Le 14 décembre 2000, l’Assemblée nationale du Québec, sur la base d’un sous-entendu, d’un ouï-dire fallacieux, a condamné publiquement et à l’unanimité Yves Michaud, sacrifié gratuitement au délire du Parlement appelé à procéder à un harcèlement et à un lynchage téléguidé.

Depuis, l’Assemblée refuse de prendre acte de son profond égarement. Attend-elle que toutes les personnes impliquées aient quitté ce monde avant de laver l’honneur de la victime, le sien et le nôtre? Préfère-t-elle perpétuer sa lâcheté collective? Elle ne peut se défiler parce que des personnes étaient absentes au moment des faits. Il ne s’agissait pas d’une loi, mais d’une sanction au mépris de la règle de droit la plus élémentaire. La discipline de parti, la solidarité ministérielle et un pouvoir dictatorial, la primauté ministérielle ont été utilisés comme armes destructrices afin d’obtenir l’unanimité.

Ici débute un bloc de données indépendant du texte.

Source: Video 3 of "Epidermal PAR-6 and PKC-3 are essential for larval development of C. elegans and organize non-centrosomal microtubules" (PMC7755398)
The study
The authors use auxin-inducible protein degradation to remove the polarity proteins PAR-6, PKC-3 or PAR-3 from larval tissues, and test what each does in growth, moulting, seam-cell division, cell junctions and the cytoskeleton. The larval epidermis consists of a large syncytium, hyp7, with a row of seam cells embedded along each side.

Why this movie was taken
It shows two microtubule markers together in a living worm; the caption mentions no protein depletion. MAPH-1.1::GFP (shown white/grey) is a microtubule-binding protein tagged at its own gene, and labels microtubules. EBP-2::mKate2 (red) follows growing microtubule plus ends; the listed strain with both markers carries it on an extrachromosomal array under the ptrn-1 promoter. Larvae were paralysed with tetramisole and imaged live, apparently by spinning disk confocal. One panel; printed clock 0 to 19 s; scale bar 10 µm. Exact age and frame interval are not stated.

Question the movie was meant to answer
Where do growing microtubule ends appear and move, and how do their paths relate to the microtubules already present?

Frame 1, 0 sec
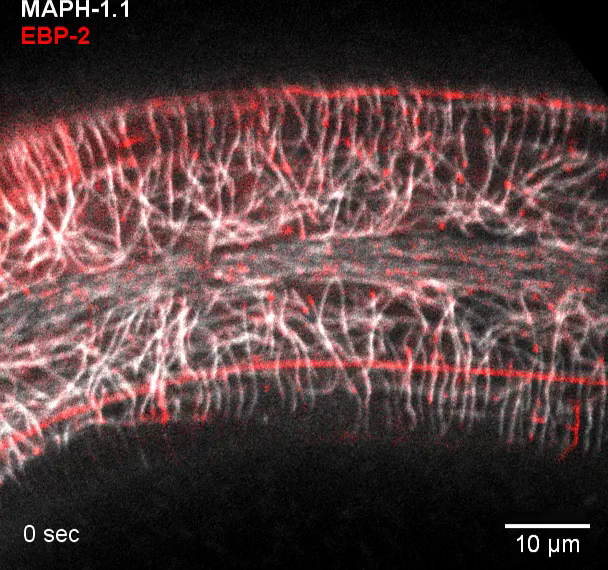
The larval epidermis holds two microtubule systems side by side: the hyp7 syncytium and, very probably, the row of seam cells embedded in it. In hyp7, MAPH-1.1 marks thick bundles that run in parallel around the body toward the dorsal and ventral sides, where in other work the epidermis thins over body-wall muscle. Nearer the seam these bundles give way to a crossing meshwork that converges in places. The band between the two hyp7 regions, which I take to be the seam, has fainter, finer microtubules lying mostly along the body axis.

Epidermal arrays like this are known to be largely non-centrosomal, held at their minus ends by factors such as PTRN-1, NOCA-1 and γ-tubulin. EBP-2 binds the newly added, GTP-rich tubulin at growing plus ends and leaves as growth stops, so each spot should report one polymerising end. Here EBP-2 spots are scattered through both regions, many on or beside existing bundles and many small ones in the seam band, so the array is probably still growing. A single frame gives neither direction nor birthplace; the coming seconds can. The continuous EBP-2 lines along the body and the branched process are probably neurites, since the ptrn-1 promoter is also active in neurons.

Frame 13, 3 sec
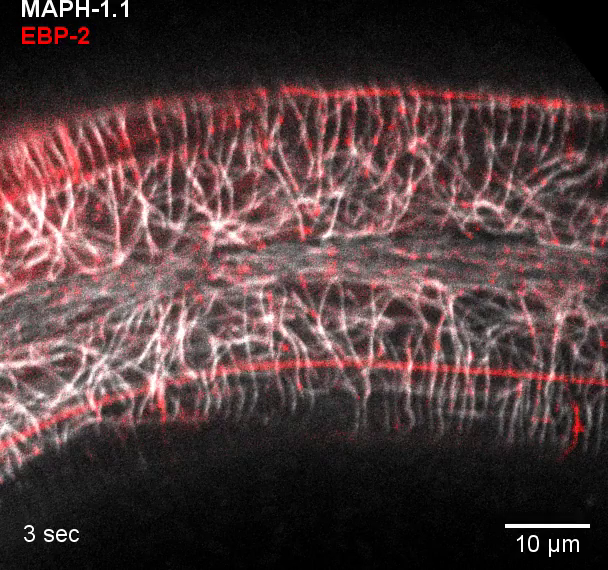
Microtubules in both epidermal regions are polymerising on a lattice that mostly holds still. Most MAPH-1.1 bundles in hyp7 and the places where they converge keep their positions for 3 s, while most EBP-2 spots have shifted, vanished or appeared elsewhere. Below the seam, two neighbouring comets move in opposite directions: one advances about 1 µm away from the seam along an oblique bundle, about 0.3 µm/s, while the other covers about 2 µm toward the seam, about 0.7 µm/s. This patch of hyp7 therefore holds microtubules of both polarities side by side. Above the seam, nearly all the comets that can be followed head toward it.

New growth is probably guided by, or bundled with, older microtubules, but one older strand shrinks. A MAPH-1.1 strand lying along the upper seam border between the feet of two bundles is complete at 1 s; its end then withdraws by nearly 2 µm by 3 s while the bundles beside it stay in place, as expected if its microtubules depolymerise.

The small seam spots also turn over, but are too dense to track. The continuous EBP-2 lines stay put, which fits neurites. One becomes sharper near the body edge, a slight local focal change there, so small changes in brightness should not be read as assembly.

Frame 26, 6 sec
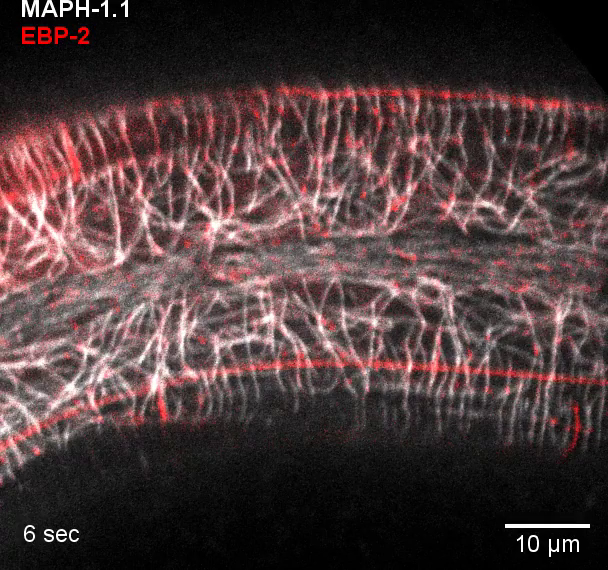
The hyp7 lattice keeps its overall layout while plus ends go on growing along it, but single bundles can shrink within seconds. In hyp7 below the seam, the EBP-2 comet on the oblique bundle noted earlier, probably the same one, now lies about 2 µm farther from the seam. Its path was not unambiguous throughout, so the implied 0.5 to 0.8 µm/s is a rough estimate. Growth along an older track still fits best. Its neighbour, growing the other way, comes up to the seam edge by 4 s and cannot be followed farther. Above the seam, most of the comets that can be followed again run toward it.

The loss along the upper border spreads. The thick MAPH-1.1 bundle whose foot joined the withdrawn border strand now loses that foot too: its MAPH-1.1 signal there falls by about a third between 3 and 6 s, leaving finer strands. Depolymerisation from the border end is the simplest reading, since nearby bundles stay sharp, although microtubules could also have slid apart.

In the seam, several EBP-2 spots are drawn out along the body axis, as expected if ends grow along the fine longitudinal microtubules. Their direction remains unresolved, and no single origin of new ends stands out, which fits a non-centrosomal array.

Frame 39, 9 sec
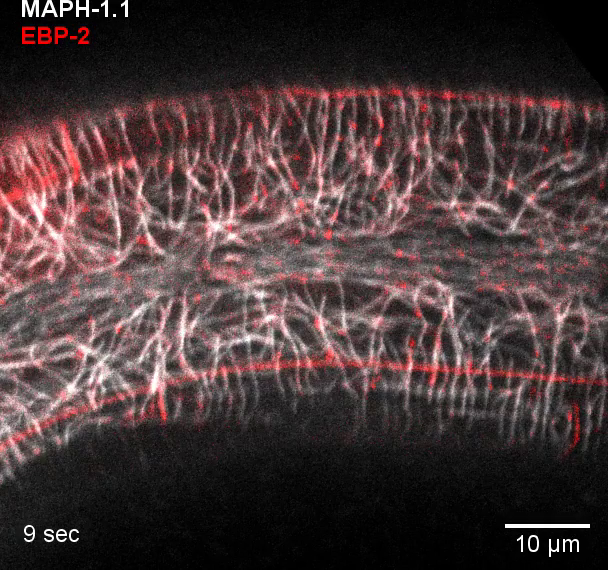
The hyp7 array is being remodelled by bending and local loss of microtubules as well as by growth at plus ends. Below the seam, a ring of MAPH-1.1 bundles at the border, present since the first second, changes shape: broad and oval at 6 s, it is smaller and rounder by 9 s. Microtubules growing against an obstacle, or motors pushing them, could bend bundles like this. On the opposite side, the bundle that lost its foot at the seam border now fades along its remaining length too, perhaps through further depolymerisation or splaying. The main convergence point persists.

One growing end follows the border itself: above the seam, an EBP-2 comet runs about 2 µm along the MAPH-1.1 strand parallel to the seam between 6 and 9 s, about 0.65 µm/s. EBP-2 also appears or brightens at several sites beside this border; one patch shows at 7 s and is gone by 8 s, while another site remains labelled at 9 s. Growing ends therefore reach or start near the border as well as grow along it, but births and stops cannot be told apart at most sites. The comet I followed below the seam can no longer be matched to one spot with confidence. Seam microtubules remain longitudinal, with changing EBP-2 spots.

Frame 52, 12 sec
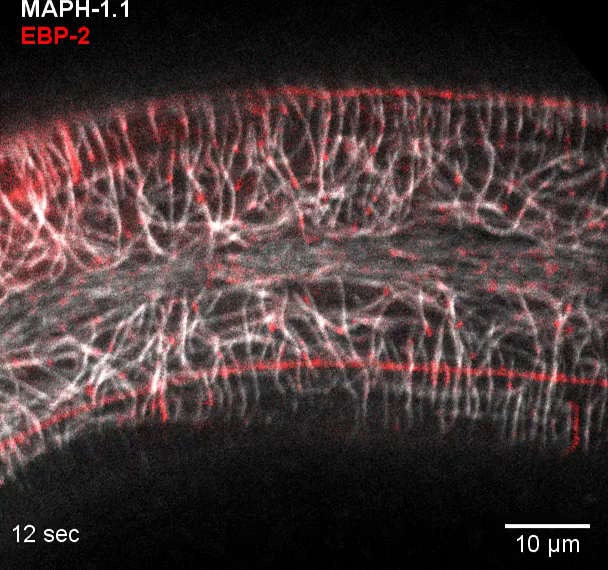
Plus ends in hyp7 keep growing along existing bundles in both directions, and some now reach the seam border. Below the seam, two EBP-2 comets leave the same bundle crossing. From 10 to 12 s one moves away from the seam along a MAPH-1.1 strand, covering about 1.9 µm, roughly 0.9 µm/s. Over the same 2 s the other moves about 2.4 µm toward the seam along the oblique bundle, so microtubules of opposite polarity lie together here too.

Across the seam, EBP-2 marks the border end of a strand at 10 s. By 11 s the spot has shifted sideways along the border, and by 12 s it is a hooked streak: this growing end has probably turned from its incoming strand onto the border instead of stopping there. A neighbouring EBP-2 spot at the border fades by 11 s, so growth there probably paused or ended. These ends may be meeting the seam-hyp7 junctions, which this movie does not label.

The ring noted at 9 s has opened by 12 s as its sides part, which suggests that these bundles bend or slide. In the seam, one elongated EBP-2 signal stays almost in place, so not every spot there is visibly advancing; successive ends at one site could look similar.

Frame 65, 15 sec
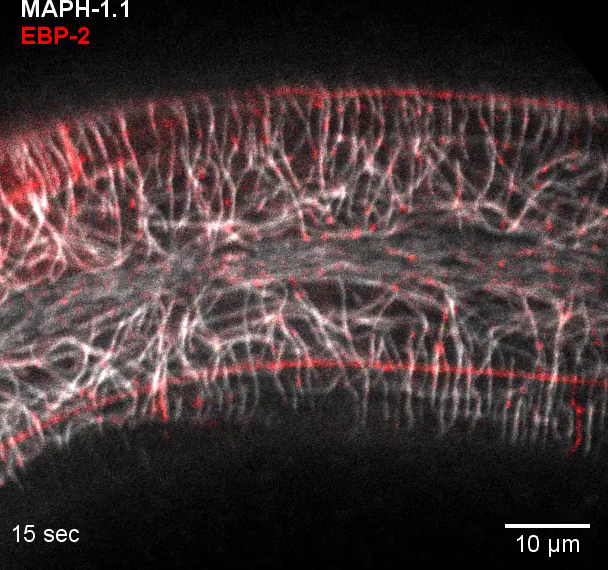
Growing plus ends in hyp7 approach the seam from both sides, and above it they now do so almost exclusively: between 12 and 15 s every comet there with a clear direction across the body runs toward the seam. One follows the straight MAPH-1.1 strand whose end was marked at 12 s, covering about 1.6 µm and reaching the border by 14 s, roughly 0.6 to 0.9 µm/s, so successive ends use the same track. Below the seam, the comet that left the bundle crossing continues obliquely for about 2 µm to the seam edge by 15 s, while the other end from that crossing moved away. Polarity is mixed below the seam and strongly biased above it.

At the upper border, the end that hooked at 12 s carries on along the border, more than 1 µm farther by 15 s, about 0.4 µm/s, into the stretch left empty by the strand lost in the first seconds. By 14 to 15 s it is one of a row of EBP-2 spots along the MAPH-1.1 strand parallel to the seam. At least one end therefore probably turned and grew along the border; others in the row could be local new starts. The nearby convergence point keeps nearly all its brightness, and the elongated seam signal still barely advances.

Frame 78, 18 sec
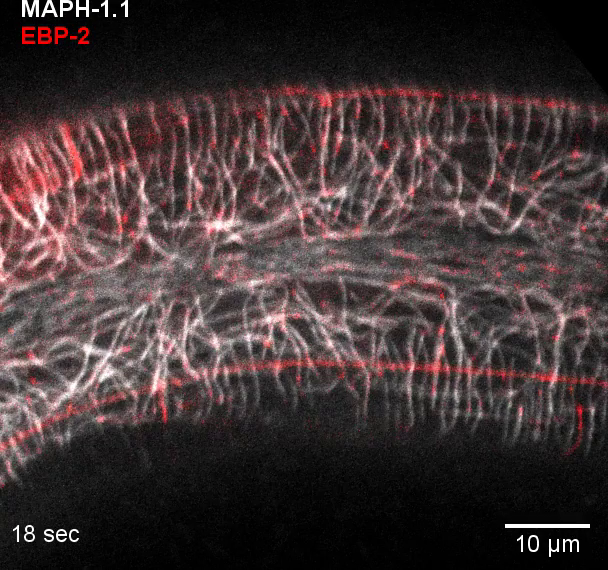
Both borders of the seam now carry EBP-2 alongside MAPH-1.1 strands that run parallel to them, which strengthens the idea that some hyp7 microtubules bend and grow along the border instead of stopping there. At the upper border, the row of discrete EBP-2 spots gives way to a more continuous MAPH-1.1 strand joined to the hooked foot of the incoming one. MAPH-1.1 signal in this stretch, which emptied in the first 3 s, rises by about a quarter from 15 to 18 s, after the turning end passed through. Polymerisation probably refilled the path, although sliding of older microtubules could contribute. Farther along, another bundle changes from a sharp bend to a smooth U at the border.

In upper hyp7, the comets that can be followed run almost all toward the seam, as before. Below the seam, EBP-2 brightens by 17 s near a bundle crossing, where new starts and arriving ends look alike.

The upper convergence point stays bright and compact, so ends coming and going around it do not dissolve it. Seam signals remain longitudinal, without resolved direction.

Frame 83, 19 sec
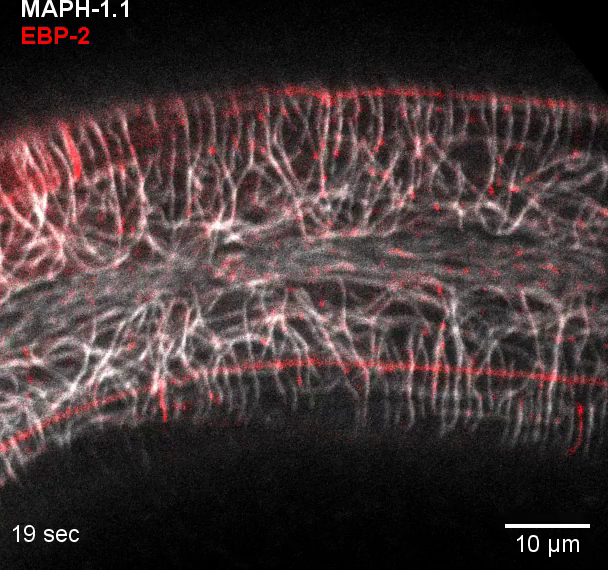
The hyp7 array is still turning over at its plus ends as the recording closes, while its bundles hold the overall layout and some change shape. EBP-2 spots appear or brighten on strands in upper hyp7 and in a gap between bundles below the seam, whereas a short streak there largely disappears. With one step of about a second, I cannot separate new starts from ends that arrived along the strand or came into focus.

The U-shaped bundle at the upper border is more angular again, so its smoothing at 18 s was not lasting; reversible bending or sliding fits better than stable rebuilding. The convergence point remains, and in the seam the elongated EBP-2 signal again barely moves; EBP-2 has marked this site since the first second, so it is not one passing comet.

Overall, directed hyp7 ends grew at about 0.6 µm/s, faster than the 0.26 to 0.35 µm/s reported for adult epidermis [PMC5053806]. They lay on MAPH-1.1 strands more often than chance would give. About six in seven ran toward the seam above it, while below it both directions were common. No single origin emerged, consistent with a non-centrosomal array; seam polarity remains unresolved.

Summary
The larval epidermis maintains its microtubule arrays while individual microtubules keep growing and shrinking. In hyp7, MAPH-1.1 bundles run in parallel around the body and become a crossing meshwork near the seam. In the band that is very probably the seam, finer microtubules follow the body axis. This overall layout lasts from 0 to 19 s, but EBP-2 spots change position or turn over within seconds, so plus ends are polymerising throughout.

Directed hyp7 comets grew at about 0.6 µm/s, the fastest near 1 µm/s. Published speeds in adult epidermis are 0.26 to 0.35 µm/s [PMC5053806]; age or conditions might explain the difference. One stretch of the upper seam border shows a cycle of loss and regrowth. A MAPH-1.1 strand there withdraws between 1 and 3 s, and the bundle joined to it loses its foot by 6 s. From 10 s an EBP-2 comet reaches the border on another strand, appears to turn, and moves along the empty stretch; MAPH-1.1 refills it by 17 to 18 s. Elsewhere bundles bend: a ring of bundles present from the start opens by 12 s. Hyp7 can thus rearrange locally without losing its general order.

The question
The movie answers this partly. Growing ends appear scattered through hyp7 and the seam, without one visible origin, which fits a non-centrosomal array. Hyp7 comets lie on resolved MAPH-1.1 strands in a little over half of positions, against somewhat under 40% for neighbouring positions. The strands were usually there before the comet arrived, so growth favours existing tracks without being confined to them. Direction differs between the two sides: above the seam about six in seven directed comets run toward it throughout, while below it both directions are common and opposite comets pass along neighbouring or shared bundles (0–4 s, 10–12 s). Birthplaces stay unclear, because new starts, arriving ends and ends coming into focus look alike. Seam signals lie along the body axis, but their direction is unresolved.

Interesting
First, hyp7 ends can probably turn at the seam border and rebuild a strand parallel to it (10–18 s). Junctions or cortical proteins could capture or deflect them. Confidence is moderate: one end can be followed through the turn, but local starts may contribute. Faster volumetric imaging with a junction marker, with and without junction depletion, would test this.

Second, growth above the seam is biased toward it. In adult dorsal and ventral epidermis comets run equally both ways [PMC5053806]. Minus ends held farther from the seam on this side could explain the bias, but it may be specific to this worm, region or age. I am fairly confident of the bias here and unsure of its generality. Tracking both sides in many larvae, with a minus-end marker such as PTRN-1, would test it.

Third, one elongated seam EBP-2 signal stays at nearly the same site from 0 to 19 s. It could be successive growth at one site, slow growth or non-tip binding. Confidence in the cause is low. Sub-second imaging, photobleaching and EBP-2 tagged at its own gene could distinguish these.

Un acte d’une violence inouïe, malvenue et d’une répugnance sans nom.

Certaines personnes ont présenté des excuses individuelles à M. Michaud. Beaucoup d’autres sont restées muettes. Je ne m’y attarderai pas. Mais l’Institution, elle, ne peut s’éviter des excuses. La lâcheté n’a pas été qu’individuelle, elle a été collective.

Des élections s’annoncent. L’Assemblée nationale s’amendera-t-elle unanimement, sans le moindre compromis ni restriction mentale avant les élections, ou restera-t-elle aux prises avec ses démons et nous gardera-t-elle encore indéfiniment dans la honte? Libellé proposé : «Que l’Assemblée nationale présente unanimement ses excuses à M. Yves Michaud pour le traitement qu’elle lui a fait subir et ses conséquences. Qu’elle présente également ses excuses à toute la population.»

En espérant qu’en tant qu’Institution, vous vous libérerez de cette lâcheté, et chacun de nous par le fait même, afin de préserver l’honneur des parlementaires qui ont fait l’histoire de ce parlement, afin de nous redonner le goût et la fierté d’aller voter à nouveau.